_Required action_. Please repeat, from the entries that follow, the lines from the one containing "RPA still spans" through the one containing "Frame 7 of 17" exactly, adding nothing.

_Information supplied_.

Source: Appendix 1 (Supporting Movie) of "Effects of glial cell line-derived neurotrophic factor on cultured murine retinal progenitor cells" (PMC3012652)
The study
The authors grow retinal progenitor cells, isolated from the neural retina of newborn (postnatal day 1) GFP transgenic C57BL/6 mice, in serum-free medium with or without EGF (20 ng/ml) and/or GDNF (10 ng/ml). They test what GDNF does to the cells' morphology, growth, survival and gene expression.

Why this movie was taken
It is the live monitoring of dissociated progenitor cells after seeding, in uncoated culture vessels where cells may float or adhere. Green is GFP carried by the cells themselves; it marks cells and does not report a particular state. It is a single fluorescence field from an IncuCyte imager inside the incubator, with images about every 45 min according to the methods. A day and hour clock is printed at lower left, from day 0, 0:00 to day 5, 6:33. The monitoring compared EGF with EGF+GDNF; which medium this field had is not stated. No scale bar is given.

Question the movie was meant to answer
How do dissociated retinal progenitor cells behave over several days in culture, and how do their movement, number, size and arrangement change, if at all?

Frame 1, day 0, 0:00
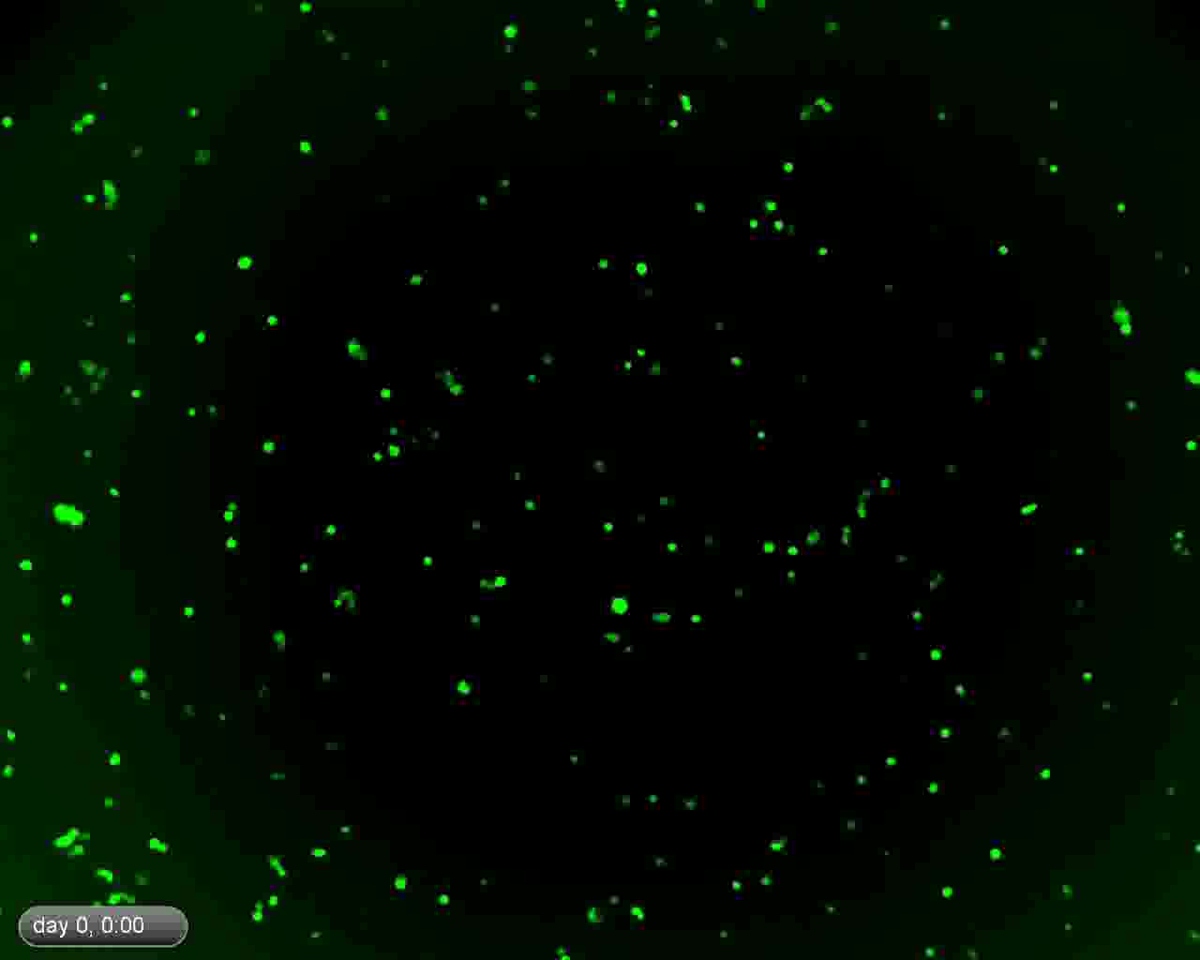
Retinal progenitors from newborn mouse are the late dividing cells of the neural retina; in the intact tissue they sit in a neuroepithelium, held by junctions to their neighbours, and still produce late cell types such as rods, bipolar cells and Müller glia. Dissociation strips away those contacts. In serum-free medium, EGF acting through its receptor is known to keep such cells dividing, while GDNF, which signals through RET and GFRα co-receptors, may add support for survival or growth. On uncoated plastic each cell can float, attach, divide, die or join others into spheres, and the movie asks which of these happens over five days.

At the start the population is mostly dispersed: the GFP-carrying cells lie as small, rounded, separate bodies without visible processes, as expected of cells that have just lost their attachments. A minority are already in pairs or small clumps, which are probably incompletely dissociated tissue or early re-adhesion; one frame cannot separate these from recent division. GFP brightness varies widely between cells, which could reflect expression, health or depth in the medium, so dim cells cannot be called dying. Whether any cell is attached or moving is also still unknown.

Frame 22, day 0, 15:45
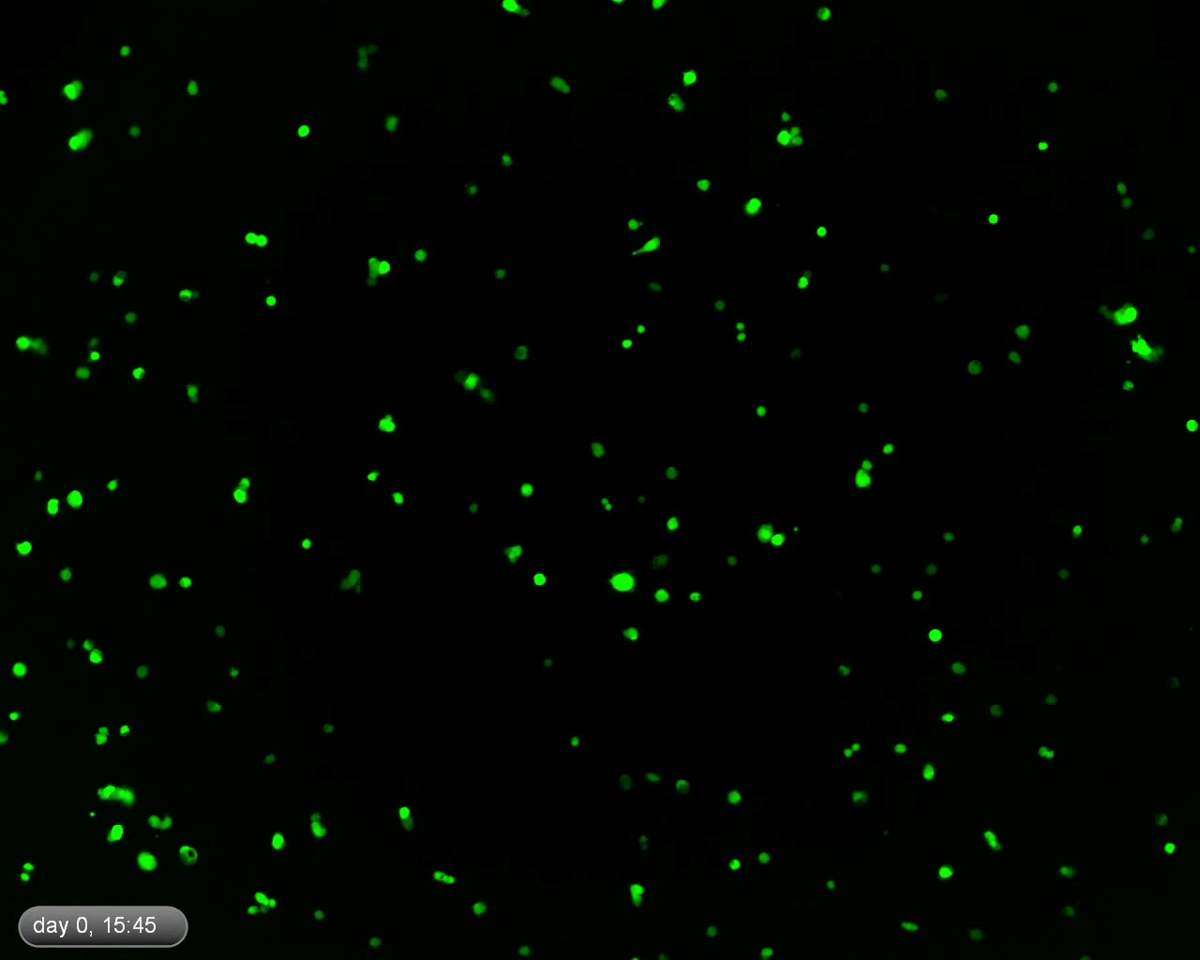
The progenitors are settling and starting to move individually, but the culture has not yet expanded or assembled into spheres. Many cells keep the same neighbours for hours, which suggests they rest on or weakly adhere to the plastic. Movement is rising: a typical single cell shifts about 0.14 of its diameter between images in the first hours and about a quarter by now. Near the centre, one cell has become elongated with a tapering tail, the polarised shape of a crawling cell, probably driven by actin protrusion and some substrate grip.

Contacts go both ways. Several separate cells now sit in pairs or small groups, while a compact clump in the lower left persisted for about eleven hours and then loosened, so some early clumps are not committed spheres. One cell near it has a dark, GFP-free centre, possibly a large vacuole.

Cells are also being gained and lost. At lower right an isolated round cell became a two-lobed pair at 7:30 and stayed two-celled, a probable division. Near the centre a dim cell broke into two unequal bodies at 12:00 and was gone by 15:00, as in apoptotic fragmentation, and a few other still, isolated cells vanished in place. Separate bodies fell from about 200 to 170 through pairing and loss.

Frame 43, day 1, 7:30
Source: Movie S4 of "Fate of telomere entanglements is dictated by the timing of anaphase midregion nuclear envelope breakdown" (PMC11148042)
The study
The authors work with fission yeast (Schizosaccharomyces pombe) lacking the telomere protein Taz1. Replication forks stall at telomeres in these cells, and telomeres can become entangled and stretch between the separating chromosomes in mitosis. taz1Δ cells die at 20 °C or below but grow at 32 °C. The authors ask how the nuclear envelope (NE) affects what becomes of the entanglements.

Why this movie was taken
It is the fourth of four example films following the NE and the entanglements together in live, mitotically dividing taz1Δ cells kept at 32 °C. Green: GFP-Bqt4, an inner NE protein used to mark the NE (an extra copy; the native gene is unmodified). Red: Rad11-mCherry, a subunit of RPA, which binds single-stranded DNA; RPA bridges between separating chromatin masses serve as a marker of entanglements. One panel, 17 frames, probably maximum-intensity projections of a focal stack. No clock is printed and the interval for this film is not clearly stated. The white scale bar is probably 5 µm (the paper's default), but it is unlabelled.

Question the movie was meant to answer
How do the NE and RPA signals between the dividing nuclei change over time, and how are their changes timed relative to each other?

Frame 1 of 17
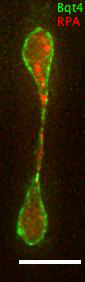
Fission yeast divides its nucleus by closed mitosis: an intranuclear spindle elongates inside an intact NE, drawing it into a dumbbell whose daughters share a thin membrane bridge. In other work, this bridge is opened locally at its midzone as nuclear pore complexes there are dismantled, exposing the spindle to the cytoplasm so that it can disassemble (PMC11228871). Without Taz1, forks stall at telomeres, and strand invasion between stalled telomeres of different chromosomes entangles them (PMC11228871), so the separating chromatin masses can stay tied together. RPA coats the exposed single-stranded DNA, so Rad11-mCherry reports where such DNA lies, while GFP-Bqt4 outlines the inner NE. The film asks whether the NE bridge changes before, with or after the RPA inside it.

This nucleus is already in late anaphase: Bqt4 encloses two teardrop-shaped daughters, tapering into a long, narrow bridge that still appears continuous, though dimmer near its middle. The spindle, unlabelled here, has presumably done the stretching. RPA is asymmetric. One daughter holds several bright foci, strung into its tapering neck and ending in a strong focus at the bridge entrance, whereas the other has mostly diffuse RPA. A weaker, elongated RPA stretch lies within the bridge, with dimmer signal between it and the neck focus. This is probably an unresolved entanglement pulled out between the chromatin masses, still enclosed by NE, although part of it may be unbound RPA filling the bridge.

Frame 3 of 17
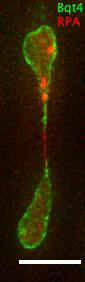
The NE bridge is losing Bqt4 at its midzone, and the RPA inside it dims but persists as a thread. Bqt4 is already weak along the middle of the bridge in frame 2, and by frame 3 it stops short on either side of a gap about 2.7 µm long (if the bar is 5 µm), spanned by a thin, faint RPA strand. This fits local NE opening at the midzone, although Bqt4 could instead be leaving a membrane that is still there. As Bqt4 weakens, RPA per length of midzone falls by roughly a third while the daughters' far ends stay put, so extra stretching does not explain it. Unbound RPA may be escaping from the bridge, leaving what is bound to stretched single-stranded DNA. So far, then, the NE change comes with a partial fall in bridge RPA but before loss of the RPA link.

In the RPA-rich daughter, the string of foci resolves into two bright ones in the neck, with a third beside the NE. This suggests entangled DNA is held near the bridge entrance, probably under tension. Diffuse RPA drops by about a fifth in both nuclei, from leakage, redistribution or bleaching.

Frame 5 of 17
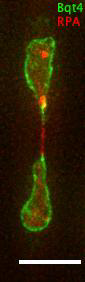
The two daughter nuclei are now drawing back toward each other, probably because the spindle has disassembled and no longer pushes them apart. Their far ends come about 2.4 µm closer (if the bar is 5 µm), and the RPA thread between the bridge-entrance focus and the other daughter's tip shortens over both steps, from about 5 to 3.7 µm. Recoil of stretched envelope or of the entangled DNA could supply the pull. Without a tubulin marker, spindle loss is inferred.

RPA still spans the Bqt4-free midzone, so the entanglement has outlasted the envelope change. The thread is brighter than in frame 3 while its total RPA does not rise, fitting relaxation of stretched DNA that packs the same bound RPA closer together. In the RPA-rich daughter, the Bqt4 stalk shortens and fades. The two neck foci, separate in frame 4, merge into one at the constricted bridge entrance, overlapping Bqt4, suggesting entangled DNA gathering where the envelope narrows. The third focus now lies deeper inside the nucleus, away from the envelope. The other daughter, stretched into a long taper in frame 4, rounds at its far end and leaves a Bqt4-lined tube toward the thread, as though its chromatin were falling back from the bridge.

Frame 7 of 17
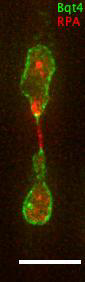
The daughters keep recoiling, and the RPA bridge shortens with them rather than snapping. Their far ends close by roughly another 1.2 µm (if the bar is 5 µm). The thread between the bridge-entrance focus and the other daughter's envelope tip shrinks from nearly 4 to about 2.5 µm, becoming thicker and brighter. Its total RPA stays nearly the same although it is now about half its frame 3 length, so relaxing DNA that compacts its RPA explains the brightening better than added RPA. The DNA still links the nuclei across a gap without Bqt4, well after the envelope changed.

In the RPA-rich daughter, the tapered neck becomes a blunter end, with the RPA cluster broadening inside it and a small Bqt4-RPA spot at its tip. Entangled DNA is perhaps being drawn back in, while the thread stays anchored there. The other daughter rounds up, but a waist pinches between its body and a Bqt4-lined stub attached to the thread. Chromatin may be withdrawing from that stub, leaving excess envelope behind. Diffuse RPA brightens in the body, mostly because the body contracts around it, with a small net gain that would fit re-import. The RPA-rich daughter shows no such rise yet.

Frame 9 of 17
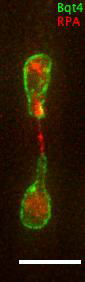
The RPA bridge is thinning beside the RPA-rich daughter, well after Bqt4 left the midzone. In frame 8 the thread still reached that daughter's tip, which kept a short Bqt4 tail. By frame 9 the tail is gone and only very faint RPA spans about 1 µm there (if the bar is 5 µm), while a brighter segment stays attached to the other daughter's stub. The thread has lost no RPA overall, so this looks like local thinning or an early step of release, rather than RPA simply falling off; one frame cannot show separation.

Recoil has almost stopped: the far ends are only about 0.3 µm closer than in frame 7, and the Bqt4-free gap has reopened from about 1.9 to 2.7 µm as the RPA-rich daughter's tip retracts. The thread is therefore being lengthened again, from about 2.6 to 3.2 µm. That daughter, tapered in frame 8, now has a broad, blunt end, with its RPA cluster against Bqt4 on one side, perhaps held near the envelope. Its diffuse RPA, low since frame 4, rises by roughly 40%. Part of this comes from a smaller nucleus, but re-import or RPA moving off the cluster could add to it. In the other daughter, the waist opens into a narrow tube, so it was not a progressing pinch-off, and diffuse RPA holds steady.

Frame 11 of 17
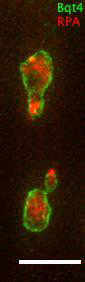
The RPA bridge is lost by frame 11, about eight frames after the midzone lost Bqt4. The sharpest change comes between frames 9 and 10: the bright thread collapses, and a compact RPA focus appears at the tip of the other daughter's stub, holding perhaps half of the thread's RPA. This looks like DNA released toward the RPA-rich side and recoiling onto the stub. A very faint strand still joins that focus to the RPA cluster, which protrudes beyond the RPA-rich daughter's Bqt4 rim as if still pulled, so release was not complete. In frame 11 no strand is detectable, and the RPA ends lie about 4 µm apart (if the bar is 5 µm), up from roughly 2.5 µm. The stub shortens and swings sideways while the far ends stay put, which favours mechanical release by breakage or resolution over mere RPA loss, although an RPA-free DNA link would be invisible.

RPA-bound DNA remains on both sides. In the RPA-rich daughter the cluster lies mostly back inside a Bqt4-lined neck. The other daughter's stub becomes a small lobe on a tight constriction, with RPA inside and a focus at its tip, perhaps not fully enclosed. Pinch-off is therefore possible again. Diffuse RPA rises in both nuclei by frame 11, fitting re-import into largely sealed envelopes.

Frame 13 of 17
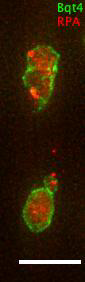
The two nuclei stay separated, and the RPA-rich daughter is reabsorbing its neck. The parallel-sided neck of frame 11 turns into a taper: the envelope around the RPA cluster widens from about 1.4 to 2 µm (if the bar is 5 µm), the cluster moves about 0.8 µm closer to the far end, and only a narrow Bqt4 tip is left beyond it. Bqt4 now forms an uneven outline with bands across the nucleus, probably slack envelope folding as tension is lost. The RPA cluster ends up at a break in the Bqt4 rim, so single-stranded DNA persists and may not be fully enclosed. A second RPA focus sits against the envelope on the far side, where it has been since frame 11, so damaged DNA is not confined to the former bridge.

In the other daughter, the lobe settles against the main body without visibly detaching, so pinch-off is unproven. Its tip focus splits in frame 12, and by frame 13 RPA lies both within the lobe and just outside it. A tiny new focus sits about 2 µm out in the gap. This could be a DNA fragment, favouring breakage, or part of a strand too faint to see, which would make my frame 11 call of complete loss premature; a one-frame imaging artefact is also possible.

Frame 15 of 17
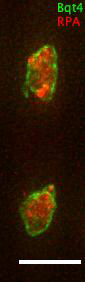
Both daughters are tidying up their envelopes after separation, and no RPA link returns. The lone focus in the gap is gone by frame 14, so my frame 11 call of bridge loss holds, though one frame's appearance cannot distinguish a DNA fragment from part of a strand.

In the RPA-rich daughter, a Bqt4 tail about 1 µm long (if the bar is 5 µm) projects beyond the RPA cluster in frame 14, then lies along the nuclear side in frame 15. It carries no visible RPA, so it is probably leftover bridge membrane released from tension. The internal Bqt4 bands fade as the outline smooths. The cluster persists at the bridge-facing end, where the rim remains faint or open, so single-stranded DNA has outlasted separation.

In the other daughter, the lobe still carries two foci in frame 14, but shrinks by frame 15 to a small Bqt4-RPA tip, while RPA brightens in the adjoining nucleus. This favours reabsorption over pinch-off, although loss of the outer focus is possible.

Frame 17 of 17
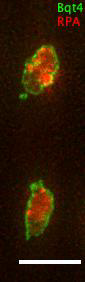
The RPA-rich daughter now appears to have closed its envelope around the remaining RPA-bound DNA. Bqt4 runs faintly across the bridge-facing end in frame 16 and forms a nearly complete outline by frame 17, although a projection cannot prove sealing. The RPA cluster moves from that end to the nuclear side, where Bqt4 overlaps its outer edge. Its persistence suggests unrepaired single-stranded DNA, perhaps held at the envelope. The RPA-free tail condenses into a bright Bqt4 knob beside the nucleus, probably leftover bridge membrane, though detachment is uncertain.

In the other daughter, the lobe swells again in frame 16, so frame 15 did not show steady reabsorption of its membrane. It then crumples into a Bqt4 knob with little RPA, next to a small focus inside the rim. DNA has probably withdrawn, leaving slack envelope. The opposite end of this nucleus is drawn into a Bqt4-lined point, perhaps by cytoplasmic microtubules.

Diffuse RPA is now brighter in both nuclei than in frame 1, so its early fall was not simply bleaching. No RPA link returns. Bqt4 loss at the midzone thus preceded RPA-bridge loss by about eight frames, so envelope opening may permit resolution or breakage, but did not immediately sever the link.

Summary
Fission yeast keeps its NE during mitosis, so the elongating spindle draws the nucleus into two daughters joined by a thin membrane bridge. In this taz1Δ cell, RPA-coated DNA, probably an entanglement between telomeres of different chromosomes, spans that bridge. No clock is shown, so times are frame numbers.

In frame 1, Bqt4 lines an apparently continuous bridge. The midzone loses Bqt4 in frames 2–3, probably by local NE opening, and bridge RPA falls by about a third but persists as a thread. From about frame 4 to frame 7 the daughters recoil toward each other, probably after spindle disassembly. The thread halves in length and brightens while its total RPA stays nearly constant, as though stretched DNA were relaxing. In frame 9 it lengthens slightly and thins near the RPA-rich daughter. By frame 10 it has collapsed to a focus on the other daughter's stub plus a barely visible strand, and it is undetectable in frame 11. An isolated RPA spot lies in the gap in frame 13 and is gone by frame 14. By frame 17, Bqt4 outlines both nuclei almost completely, while RPA foci remain, so separation did not clear all the single-stranded DNA.

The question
Bqt4 disappears from the midzone first, and RPA bridging ends about eight frames later. Bqt4 weakens in frame 2 and leaves a clear gap by frame 3. RPA still crosses the gap in frames 5 and 7, thins at one end in frame 9, collapses in frame 10 and is lost by frame 11, with only the brief spot of frame 13 afterwards. The same order appears in the paper's other three example films. The movie answers the order clearly for this cell, but the timing only partly, because the frame interval is unknown. It does not show that NE opening causes bridge loss, whether the DNA resolved or broke, or whether an RPA-free link remained. Bqt4 loss is also not direct proof of membrane rupture.

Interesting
1. Diffuse RPA falls in both nuclei as the midzone loses Bqt4, then recovers: from about frame 5 in the RPA-poor daughter and frame 8 in the RPA-rich one, while the thread still spans the gap. Nuclei may leak and then reseal around DNA passing through them, one before the other. Confidence is moderate for the fall and recovery but low for resealing, since nuclear shrinkage accounts for part of the rise. Test with an NLS-tagged fluorescent reporter, a luminal membrane marker and an ESCRT-III marker or mutant.

2. RPA is unequal from frame 1, and one daughter keeps a large cluster through frame 17, when Bqt4 overlaps its edge. One side may inherit more damaged telomeric DNA, perhaps held at the envelope. I am confident of the asymmetry, less so of its cause. Test with telomere and Rad52 markers, following many cells into the next cycle.

3. The thread's RPA collapses onto one daughter in frame 10, and an RPA spot appears alone in the gap in frame 13. The collapse suggests release nearer the RPA-rich side, and the spot could be a DNA fragment left outside the nuclei, part of a faint strand or an artefact. Confidence is moderate for the collapse and low for the spot, as it is seen in one frame. Test with faster volumetric imaging, a DNA or histone marker and a telomere probe.

_Solution to the exercise_.
RPA still spans the Bqt4-free midzone, so the entanglement has outlasted the envelope change. The thread is brighter than in frame 3 while its total RPA does not rise, fitting relaxation of stretched DNA that packs the same bound RPA closer together. In the RPA-rich daughter, the Bqt4 stalk shortens and fades. The two neck foci, separate in frame 4, merge into one at the constricted bridge entrance, overlapping Bqt4, suggesting entangled DNA gathering where the envelope narrows. The third focus now lies deeper inside the nucleus, away from the envelope. The other daughter, stretched into a long taper in frame 4, rounds at its far end and leaves a Bqt4-lined tube toward the thread, as though its chromatin were falling back from the bridge.

Frame 7 of 17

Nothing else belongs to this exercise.